Your task: Give only the number of lines in the records that include "study".

[Extracted data entries]
★ ★ ★

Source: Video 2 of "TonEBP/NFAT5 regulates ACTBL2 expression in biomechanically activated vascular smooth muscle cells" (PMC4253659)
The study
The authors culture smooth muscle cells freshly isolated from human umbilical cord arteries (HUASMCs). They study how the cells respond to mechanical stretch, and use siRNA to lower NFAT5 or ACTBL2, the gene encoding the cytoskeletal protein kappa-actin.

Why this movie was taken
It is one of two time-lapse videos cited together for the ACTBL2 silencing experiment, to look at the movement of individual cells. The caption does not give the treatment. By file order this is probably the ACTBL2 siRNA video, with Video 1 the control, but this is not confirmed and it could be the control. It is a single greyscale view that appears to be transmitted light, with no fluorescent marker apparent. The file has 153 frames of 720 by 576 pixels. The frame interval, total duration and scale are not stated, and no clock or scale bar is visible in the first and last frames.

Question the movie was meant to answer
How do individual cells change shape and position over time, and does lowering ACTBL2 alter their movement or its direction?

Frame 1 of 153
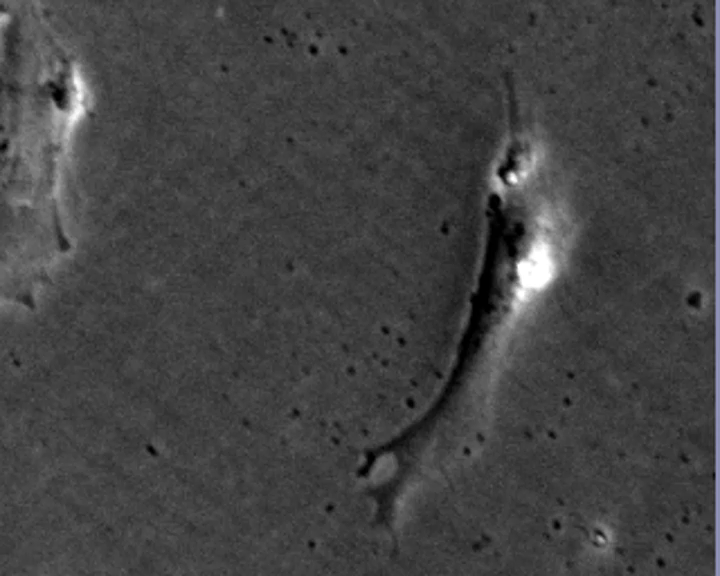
These are smooth muscle cells from the umbilical artery wall, where they normally lie packed in matrix and contract to set vessel diameter. In sparse culture such cells commonly shift toward a migratory state: actin polymerisation pushes a thin lamella forward, integrin adhesions grip the substrate, and actomyosin pulls the body along and peels off the rear. The experiment asks whether this cycle, or its direction, depends on kappa-actin, an actin isoform encoded by ACTBL2. This cell may have been depleted of it, but the treatment is unconfirmed.

The main cell is already attached and strongly polarised into a long spindle, isolated on open substrate. Its thickest, most refractile part, probably housing the nucleus and crowded organelles, sits toward the upper end, which tapers into a thin process resembling a trailing tail or retraction fibre. The opposite end thins and forks into small points, probably adhesion sites, and could be the front. The smooth concave side suggests tensioned actin cables strung between anchored ends. The neighbour at the left edge is broader and flatter, with pointed corners joined by inward-curving margins, also consistent with contractile tension between adhesions. One frame cannot reveal which end leads; that needs movement.

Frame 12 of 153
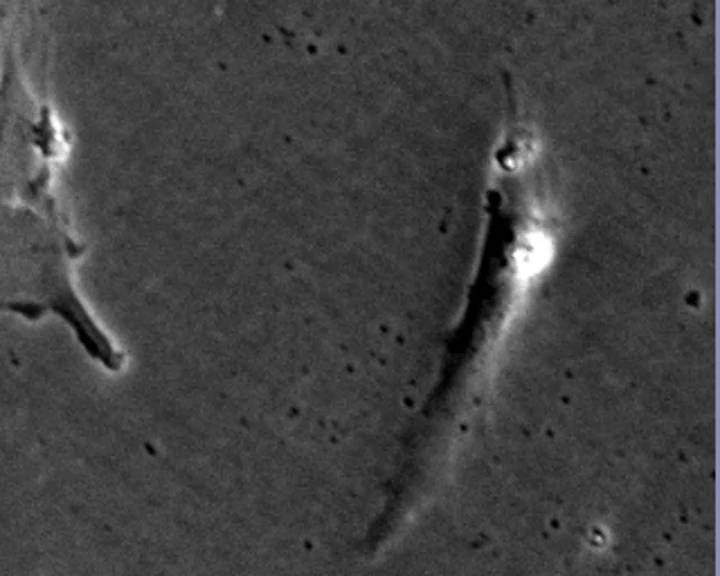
Both cells remodel their adhesions, but the neighbour at the left edge changes more. Between frames 3 and 5 its lower margin sends out a stout process, which then lengthens little and persists with a blunt, refractile tip. Rapid extension followed by a stall suggests a burst of actin assembly that was then held by adhesion or balanced by membrane tension. The neighbour's dense, refractile region moves toward this process while fine strands stretch out behind it, as expected if actomyosin is drawing the cell body toward a new front.

The main cell gives up its side prong by frame 3 and gathers its forked end into one narrow tip. Its curved side straightens and the thin sheet opposite narrows, probably because losing that anchor redistributed the tension. Its body shifts slightly toward the thin upper process, which barely moves, so my tentative reading of that process as the tail is now less secure. The cell has reshaped itself far more than it has travelled.

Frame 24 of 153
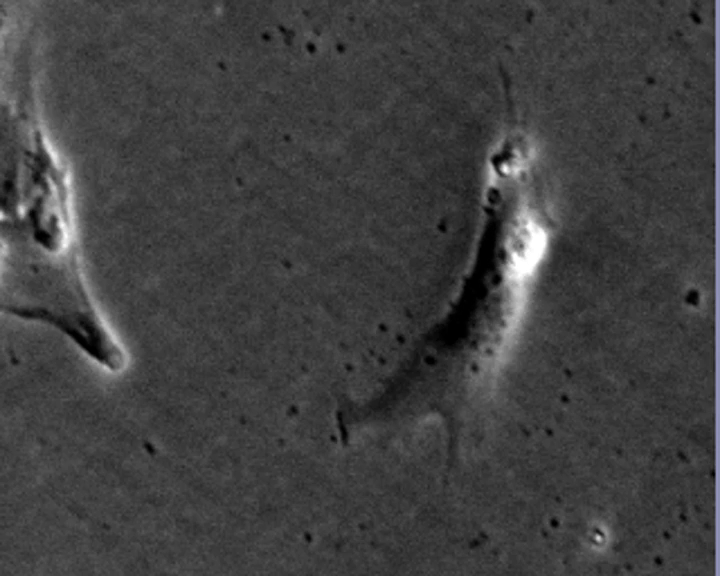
The main cell swaps one front for another at its lower end. Its long tip holds until about frame 16, then draws back through frame 22, while small points sprout from its flank by frame 18. These spread into a ragged fan, and by frame 24 the end is two-pronged, with a concave margin between the prongs and the larger one turned toward the neighbour. Probably the old tip's adhesions failed under actomyosin pull while actin polymerisation pushed out new protrusions nearby; adhesions at the prongs would explain the concave edge. The upper process stays put and the body hardly advances, so the lower end is the exploratory one, which again favours the upper process as the tail. The cell has turned its protrusions without yet migrating.

The neighbour does move its contents: its dense region advances steadily toward the process while that tip stays nearly fixed and its outer margin smooths. This supports the idea that the process became a lasting anchor for hauling the body forward.

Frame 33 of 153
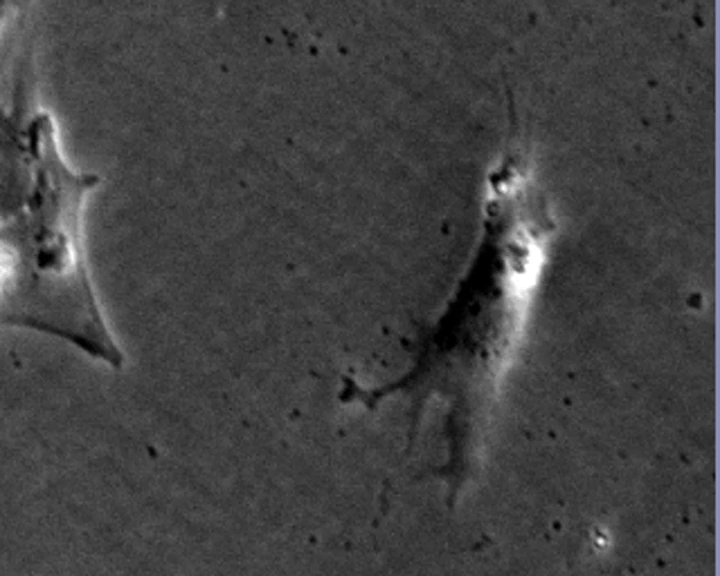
The main cell now begins to move its body, and its two front prongs part ways. The prong facing the neighbour splays into small points through frame 29, then collapses to a knobbed tip on a thin stalk. The other prong lengthens and thickens into the broader extension. Probably actin assembly and adhesion now favour the second prong, while tension draws cytoplasm out of the first. Fine strands between them may be retraction fibres or slender protrusions. The refractile body shifts modestly toward this end, leaving thin strands beside the upper process, whose tip lags. This strengthens the reading of that process as the tail.

The neighbour builds a new projection on its open flank: a slight bump at frame 27, a rounded lobe at 29, then a narrow spike by 31 that persists. The margin below it bows inward, as if tensioned between the spike and the older process, so the spike has probably adhered. The older process's blunt tip sharpens with little displacement, consistent with thinning while still anchored.

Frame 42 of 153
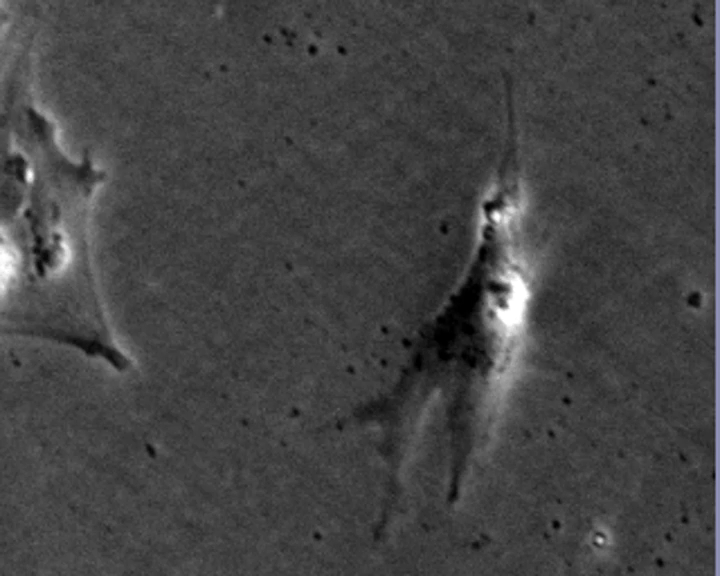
The main cell finally releases the prong facing its neighbour and quickly rebuilds that side. The prong's tip rounds up and turns refractile by frame 35, then its stalk collapses into the body by 37, as expected if adhesion failed and actomyosin recoiled the unanchored process. By 39 a new protrusion grows from the same flank, and by 42 it is a pointed fan. Local actin assembly therefore restarted soon after the recoil, perhaps using recovered membrane.

The faint strand between the prongs thickens into a second long extension, so it was a usable protrusion, or a retraction fibre refilled with cytoplasm. The other prong narrows with its tip nearly fixed, so it is now more an anchor than the favoured growing front I suggested.

The body keeps advancing toward this end while the upper process's tip stays put and its thin shaft lengthens, strong evidence of a trailing tail. Small points on the upper flank also withdraw by 42.

The neighbour's spike splits into several points but stays in place, and its older process extends slightly.

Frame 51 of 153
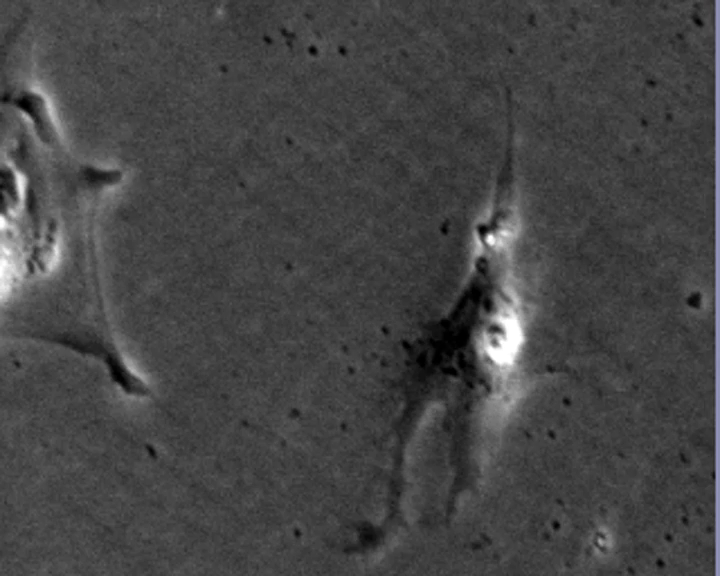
The main cell keeps hauling its body toward the forked end, but its side fan fails again. The fan narrows to a point by frame 45, becomes a blunt knob at 47 and has merged into the flank by 51. Protrusion restarts readily there but does not last, probably because adhesions fail to mature or the two long extensions carry most of the tension. One of these turns toward the neighbour by 47, then broadens into a dark foot by 51, consistent with new actin assembly and adhesion; the other extends slightly and its tip turns ragged. A fine strand also appears on the opposite flank. The tail tip now shifts a little toward the body, perhaps the first slippage of its rear adhesions.

The neighbour's spike rounds up at 45, splays again by 47 and points outward by 51, so its edge fluctuates from a stable base. Its older process lengthens further, while a dense ridge, possibly a ruffle, builds on the upper flank.

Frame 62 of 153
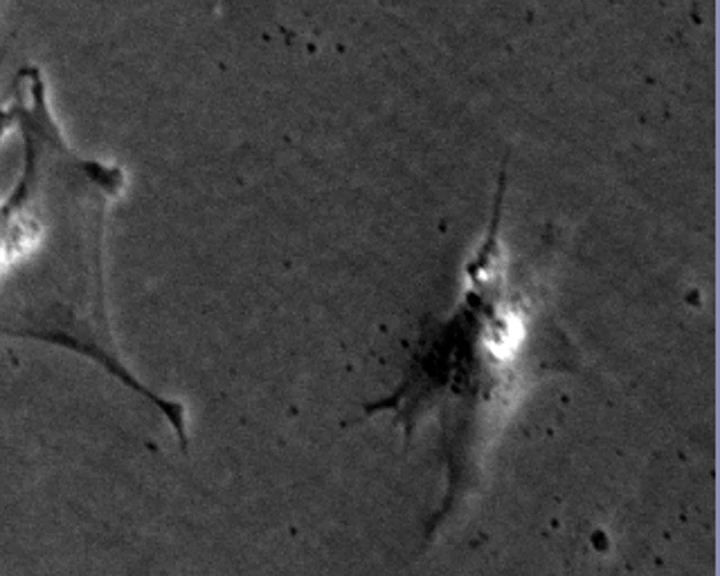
The main cell now pulls in its rear while its front is rebuilt again. The tail tip, which had only begun to slip, withdraws clearly from about frame 55, and the small refractile cluster at its base moves toward the body. The brightest part of the body hardly advances, so the cell shortens more than it travels, as expected if rear adhesions yield to actomyosin pull.

The dark foot I read as a new adhesion did not hold: it rounds up by 55, and its extension shortens through 58. The stub sprouts branched points toward the neighbour by 60–62, so actin assembly restarts without full collapse. The other extension lengthens slightly and becomes the main front, while the opposite flank's strand widens into a faint web, probably a thin lamella.

The neighbour's older process keeps elongating and its tip spreads. The suspected ruffle on its upper flank grows into a forked protrusion, making it more likely a protrusive edge. An inward-curving margin now bounds a gap beside it, suggesting tension between anchors.

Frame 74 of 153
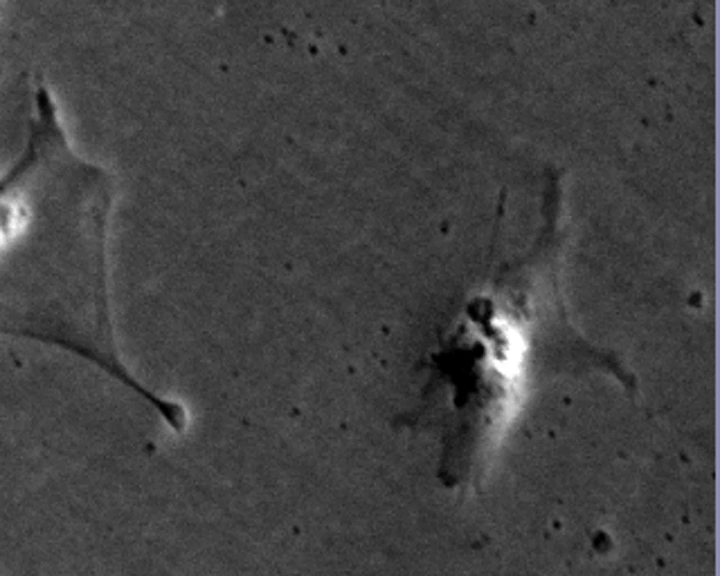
The main cell loses its main front while it builds two new arms elsewhere. The front lengthens until its tip leaves the view at about frame 66, so its greatest reach is unknown. The broad base advances behind the thin tip at 69–70. The tip is back in view at 71, snaps back by 72 and leaves a blunt, knobbed end by 74. So abrupt a loss after slow growth fits front adhesions giving way under actomyosin tension. The branched points facing the neighbour have shrunk by 68, and a small new prong starts on that side at 74.

The thin lamella on the opposite flank sends out one arm beside the old tail from about 65 and another away from the neighbour from 68. Both lengthen before the old front recoils, so recoil did not trigger them, though falling tension may help them persist. The tail thins to a strand with its tip held, while the refractile cluster at its base closes on the brightest part of the body, which moves much less. The cell is therefore gathering in its rear rather than yet following either new arm.

The neighbour's forked protrusion becomes a single spike by 64–65 and its side spike flattens by 70. Its dense region backs away from the older process, whose tip rounds up by 74, possibly as its anchorage weakens.

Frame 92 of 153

★ ★ ★

Answer to this exercise: 2